- [Stored data]
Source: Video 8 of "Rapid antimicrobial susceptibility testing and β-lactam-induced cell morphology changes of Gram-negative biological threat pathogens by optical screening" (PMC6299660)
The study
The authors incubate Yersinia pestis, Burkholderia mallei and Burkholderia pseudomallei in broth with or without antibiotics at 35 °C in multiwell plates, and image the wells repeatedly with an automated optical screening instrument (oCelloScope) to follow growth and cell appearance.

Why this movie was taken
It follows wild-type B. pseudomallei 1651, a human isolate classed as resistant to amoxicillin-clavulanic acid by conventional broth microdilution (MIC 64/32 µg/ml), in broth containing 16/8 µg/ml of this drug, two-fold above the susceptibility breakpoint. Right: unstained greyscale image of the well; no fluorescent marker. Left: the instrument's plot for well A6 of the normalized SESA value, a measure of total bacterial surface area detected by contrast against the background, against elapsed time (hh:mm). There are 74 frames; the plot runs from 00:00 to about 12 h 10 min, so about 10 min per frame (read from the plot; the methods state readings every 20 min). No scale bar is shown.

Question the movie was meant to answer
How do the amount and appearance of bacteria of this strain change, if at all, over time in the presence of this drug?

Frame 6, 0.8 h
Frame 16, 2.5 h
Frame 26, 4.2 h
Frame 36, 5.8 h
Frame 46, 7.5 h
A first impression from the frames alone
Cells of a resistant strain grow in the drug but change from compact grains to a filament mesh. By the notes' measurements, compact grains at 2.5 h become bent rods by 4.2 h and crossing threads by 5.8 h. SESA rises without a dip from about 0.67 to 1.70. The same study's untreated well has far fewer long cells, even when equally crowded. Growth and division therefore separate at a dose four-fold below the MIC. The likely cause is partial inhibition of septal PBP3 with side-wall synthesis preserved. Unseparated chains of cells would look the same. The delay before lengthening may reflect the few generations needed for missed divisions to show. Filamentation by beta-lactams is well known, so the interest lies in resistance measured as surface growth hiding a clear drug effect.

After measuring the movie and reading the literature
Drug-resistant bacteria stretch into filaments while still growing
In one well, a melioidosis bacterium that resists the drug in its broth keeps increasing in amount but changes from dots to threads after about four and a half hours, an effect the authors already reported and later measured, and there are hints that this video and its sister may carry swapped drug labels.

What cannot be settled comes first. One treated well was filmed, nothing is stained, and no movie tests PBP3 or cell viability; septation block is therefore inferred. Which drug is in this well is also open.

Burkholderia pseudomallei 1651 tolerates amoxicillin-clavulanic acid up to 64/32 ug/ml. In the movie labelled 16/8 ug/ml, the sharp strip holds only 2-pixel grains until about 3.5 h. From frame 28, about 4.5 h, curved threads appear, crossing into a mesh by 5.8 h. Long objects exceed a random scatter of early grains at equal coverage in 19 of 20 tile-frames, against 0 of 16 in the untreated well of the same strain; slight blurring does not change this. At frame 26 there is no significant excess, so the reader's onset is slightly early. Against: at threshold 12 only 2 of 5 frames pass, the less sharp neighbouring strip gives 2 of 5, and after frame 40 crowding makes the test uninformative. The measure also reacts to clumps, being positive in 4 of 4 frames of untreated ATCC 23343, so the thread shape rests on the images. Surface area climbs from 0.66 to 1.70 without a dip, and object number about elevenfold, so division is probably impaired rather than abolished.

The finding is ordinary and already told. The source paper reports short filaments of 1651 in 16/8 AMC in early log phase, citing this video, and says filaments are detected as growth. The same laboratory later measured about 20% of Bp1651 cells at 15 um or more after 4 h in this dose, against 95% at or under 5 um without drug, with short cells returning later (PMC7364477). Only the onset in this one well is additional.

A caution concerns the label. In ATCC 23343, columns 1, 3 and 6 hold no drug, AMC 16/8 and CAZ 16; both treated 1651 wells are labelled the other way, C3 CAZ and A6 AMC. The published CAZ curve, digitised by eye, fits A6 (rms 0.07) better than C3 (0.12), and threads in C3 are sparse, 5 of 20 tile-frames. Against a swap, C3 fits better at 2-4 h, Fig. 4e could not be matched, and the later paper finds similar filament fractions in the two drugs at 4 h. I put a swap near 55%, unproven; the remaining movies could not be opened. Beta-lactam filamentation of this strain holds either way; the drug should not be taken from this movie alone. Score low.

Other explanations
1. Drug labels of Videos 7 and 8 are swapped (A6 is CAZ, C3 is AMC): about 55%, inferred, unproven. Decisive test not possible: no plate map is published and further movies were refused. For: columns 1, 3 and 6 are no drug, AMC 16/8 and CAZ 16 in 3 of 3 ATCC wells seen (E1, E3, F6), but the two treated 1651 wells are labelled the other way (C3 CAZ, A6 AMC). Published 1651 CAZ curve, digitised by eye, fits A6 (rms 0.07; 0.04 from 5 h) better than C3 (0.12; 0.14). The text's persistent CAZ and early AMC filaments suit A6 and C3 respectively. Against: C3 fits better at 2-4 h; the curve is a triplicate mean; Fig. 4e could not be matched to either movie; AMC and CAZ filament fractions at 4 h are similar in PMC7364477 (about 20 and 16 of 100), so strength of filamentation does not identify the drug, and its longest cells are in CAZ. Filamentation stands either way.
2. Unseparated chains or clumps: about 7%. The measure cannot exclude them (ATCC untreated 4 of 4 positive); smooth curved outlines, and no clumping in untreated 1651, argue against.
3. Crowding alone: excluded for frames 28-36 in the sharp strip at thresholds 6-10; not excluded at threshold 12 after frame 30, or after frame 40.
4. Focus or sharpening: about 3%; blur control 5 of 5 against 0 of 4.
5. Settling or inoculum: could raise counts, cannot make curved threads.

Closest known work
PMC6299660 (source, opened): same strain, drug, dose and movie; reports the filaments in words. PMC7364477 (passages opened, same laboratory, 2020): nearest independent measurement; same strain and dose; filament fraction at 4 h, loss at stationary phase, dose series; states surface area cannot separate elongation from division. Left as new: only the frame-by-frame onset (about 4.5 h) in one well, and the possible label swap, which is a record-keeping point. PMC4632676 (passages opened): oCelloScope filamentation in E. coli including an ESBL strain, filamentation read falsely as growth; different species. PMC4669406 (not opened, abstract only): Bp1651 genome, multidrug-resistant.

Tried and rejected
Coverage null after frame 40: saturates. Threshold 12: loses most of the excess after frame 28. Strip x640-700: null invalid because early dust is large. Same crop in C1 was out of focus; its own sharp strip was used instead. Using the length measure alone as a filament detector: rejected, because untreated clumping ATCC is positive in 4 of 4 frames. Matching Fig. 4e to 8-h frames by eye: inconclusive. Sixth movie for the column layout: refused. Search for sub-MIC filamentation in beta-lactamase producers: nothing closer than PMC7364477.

- [Exercise]
Copy out the data above word for word, starting at its first line and ending with the line that contains "Frame 46, 7.5 h".

- [Task solution]
Source: Video 8 of "Rapid antimicrobial susceptibility testing and β-lactam-induced cell morphology changes of Gram-negative biological threat pathogens by optical screening" (PMC6299660)
The study
The authors incubate Yersinia pestis, Burkholderia mallei and Burkholderia pseudomallei in broth with or without antibiotics at 35 °C in multiwell plates, and image the wells repeatedly with an automated optical screening instrument (oCelloScope) to follow growth and cell appearance.

Why this movie was taken
It follows wild-type B. pseudomallei 1651, a human isolate classed as resistant to amoxicillin-clavulanic acid by conventional broth microdilution (MIC 64/32 µg/ml), in broth containing 16/8 µg/ml of this drug, two-fold above the susceptibility breakpoint. Right: unstained greyscale image of the well; no fluorescent marker. Left: the instrument's plot for well A6 of the normalized SESA value, a measure of total bacterial surface area detected by contrast against the background, against elapsed time (hh:mm). There are 74 frames; the plot runs from 00:00 to about 12 h 10 min, so about 10 min per frame (read from the plot; the methods state readings every 20 min). No scale bar is shown.

Question the movie was meant to answer
How do the amount and appearance of bacteria of this strain change, if at all, over time in the presence of this drug?

Frame 6, 0.8 h
Frame 16, 2.5 h
Frame 26, 4.2 h
Frame 36, 5.8 h
Frame 46, 7.5 h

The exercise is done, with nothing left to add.